Task goal:
Nothing but the lines below between the line holding "What are the" and the line holding "Continued from: Frame 14 of 15", inclusive, should appear in the answer, each set down exactly.

The data:
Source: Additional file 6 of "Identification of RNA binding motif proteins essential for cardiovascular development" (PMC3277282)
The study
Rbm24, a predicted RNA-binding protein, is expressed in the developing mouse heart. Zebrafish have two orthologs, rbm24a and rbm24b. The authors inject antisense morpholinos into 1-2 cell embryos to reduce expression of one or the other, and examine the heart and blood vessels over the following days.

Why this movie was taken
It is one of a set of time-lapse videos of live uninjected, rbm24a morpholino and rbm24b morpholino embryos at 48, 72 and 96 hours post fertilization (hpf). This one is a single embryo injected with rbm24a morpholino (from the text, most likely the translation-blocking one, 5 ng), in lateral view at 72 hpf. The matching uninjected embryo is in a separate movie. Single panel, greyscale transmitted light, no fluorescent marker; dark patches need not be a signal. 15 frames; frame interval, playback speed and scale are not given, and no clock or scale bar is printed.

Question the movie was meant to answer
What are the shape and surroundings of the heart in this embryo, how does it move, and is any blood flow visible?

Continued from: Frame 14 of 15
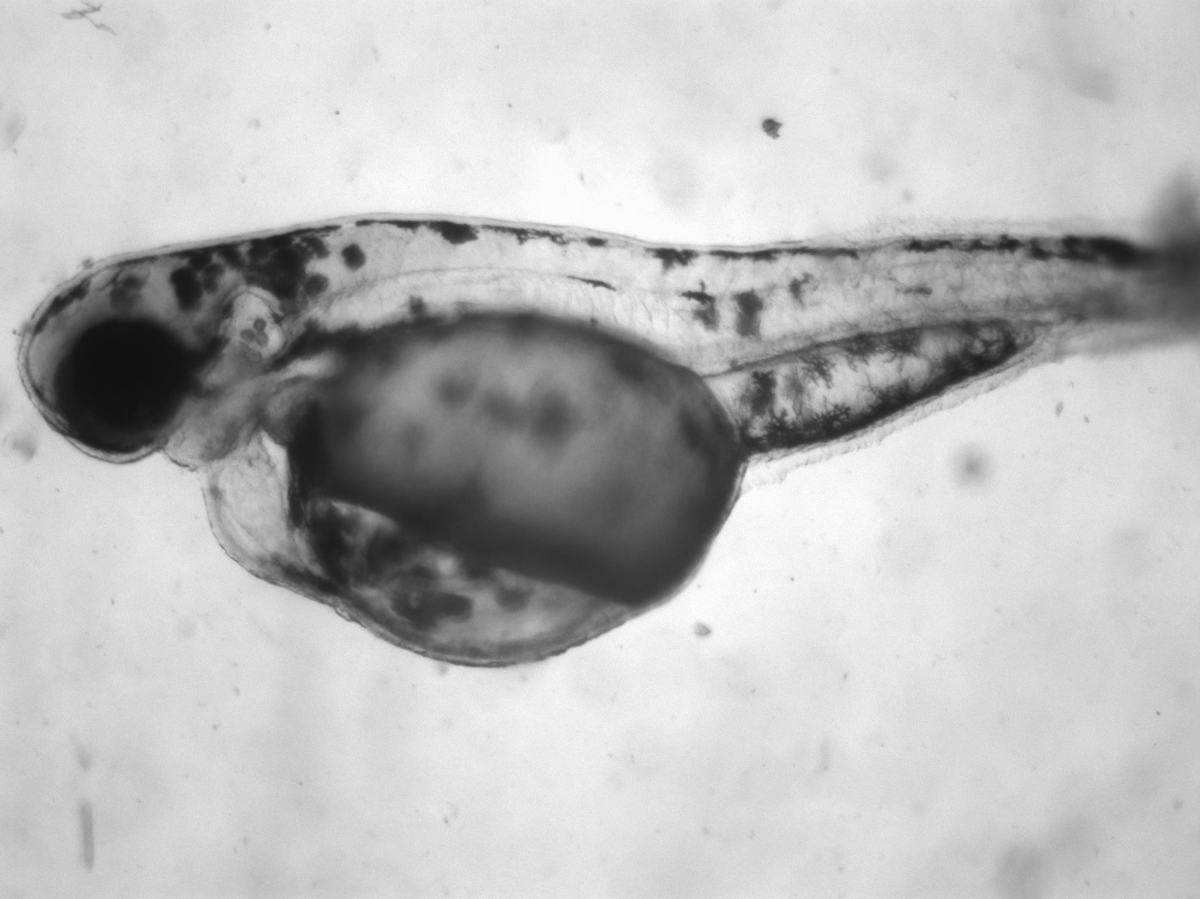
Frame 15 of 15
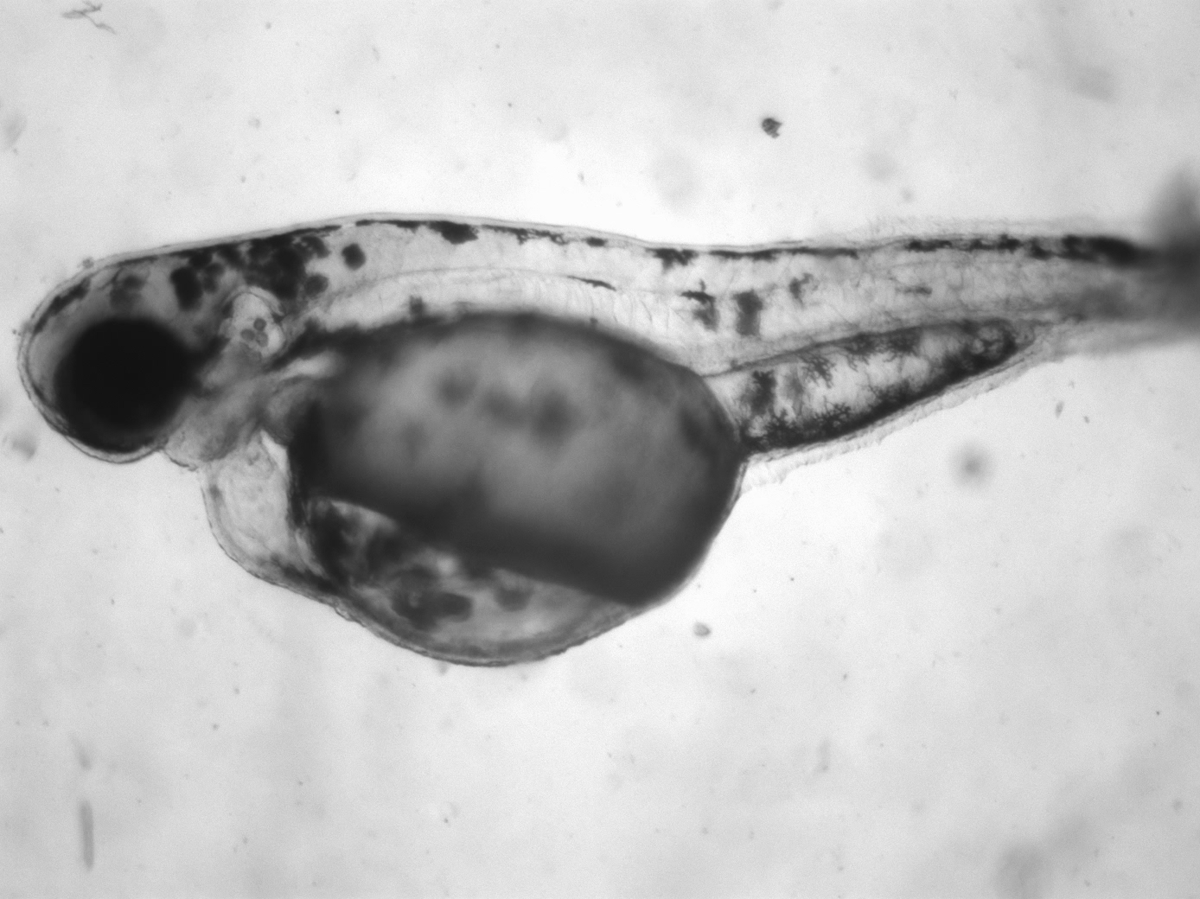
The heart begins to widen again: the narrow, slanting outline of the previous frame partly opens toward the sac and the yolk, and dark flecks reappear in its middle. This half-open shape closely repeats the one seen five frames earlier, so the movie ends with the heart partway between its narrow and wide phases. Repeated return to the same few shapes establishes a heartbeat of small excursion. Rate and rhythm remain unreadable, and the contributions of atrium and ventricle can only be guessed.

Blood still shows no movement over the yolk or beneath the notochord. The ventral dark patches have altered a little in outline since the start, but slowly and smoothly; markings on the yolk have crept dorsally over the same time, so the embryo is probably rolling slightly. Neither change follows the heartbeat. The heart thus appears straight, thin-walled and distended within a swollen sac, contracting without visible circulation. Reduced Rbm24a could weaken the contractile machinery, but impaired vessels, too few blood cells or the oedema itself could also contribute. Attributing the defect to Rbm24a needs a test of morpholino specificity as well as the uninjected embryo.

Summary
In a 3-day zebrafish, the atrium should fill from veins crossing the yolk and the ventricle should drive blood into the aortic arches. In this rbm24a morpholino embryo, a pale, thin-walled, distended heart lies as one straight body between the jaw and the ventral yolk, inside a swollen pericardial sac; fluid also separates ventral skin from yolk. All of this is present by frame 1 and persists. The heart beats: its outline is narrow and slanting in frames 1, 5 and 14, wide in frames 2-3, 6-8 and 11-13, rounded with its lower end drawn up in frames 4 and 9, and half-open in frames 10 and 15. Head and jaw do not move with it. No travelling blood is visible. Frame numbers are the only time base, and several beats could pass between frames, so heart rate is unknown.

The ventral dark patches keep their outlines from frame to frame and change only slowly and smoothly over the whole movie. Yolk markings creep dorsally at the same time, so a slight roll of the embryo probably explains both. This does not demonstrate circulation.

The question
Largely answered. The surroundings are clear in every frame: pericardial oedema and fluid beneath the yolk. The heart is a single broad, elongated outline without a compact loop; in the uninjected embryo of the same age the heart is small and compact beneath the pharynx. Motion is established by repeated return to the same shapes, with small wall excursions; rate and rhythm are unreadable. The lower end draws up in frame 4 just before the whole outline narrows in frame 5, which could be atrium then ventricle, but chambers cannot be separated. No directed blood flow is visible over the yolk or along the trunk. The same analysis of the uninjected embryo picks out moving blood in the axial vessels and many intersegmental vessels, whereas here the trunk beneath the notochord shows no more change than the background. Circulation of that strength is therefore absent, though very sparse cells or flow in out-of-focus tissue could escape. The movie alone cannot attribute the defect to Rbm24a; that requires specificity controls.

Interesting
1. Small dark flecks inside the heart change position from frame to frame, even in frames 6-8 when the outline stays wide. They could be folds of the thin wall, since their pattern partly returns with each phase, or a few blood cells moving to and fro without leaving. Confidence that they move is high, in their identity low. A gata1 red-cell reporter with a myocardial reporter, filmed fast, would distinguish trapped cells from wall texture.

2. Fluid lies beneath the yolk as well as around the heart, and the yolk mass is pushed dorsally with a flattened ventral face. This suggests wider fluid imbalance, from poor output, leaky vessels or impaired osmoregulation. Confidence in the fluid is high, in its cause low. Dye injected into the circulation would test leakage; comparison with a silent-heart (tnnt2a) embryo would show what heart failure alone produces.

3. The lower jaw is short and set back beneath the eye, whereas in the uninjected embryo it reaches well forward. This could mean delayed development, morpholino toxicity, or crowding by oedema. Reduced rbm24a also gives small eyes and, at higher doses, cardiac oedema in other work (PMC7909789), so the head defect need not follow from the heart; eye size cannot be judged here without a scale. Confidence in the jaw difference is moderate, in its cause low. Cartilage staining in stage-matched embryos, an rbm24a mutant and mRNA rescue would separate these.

Answer to this exercise:
What are the shape and surroundings of the heart in this embryo, how does it move, and is any blood flow visible?

Continued from: Frame 14 of 15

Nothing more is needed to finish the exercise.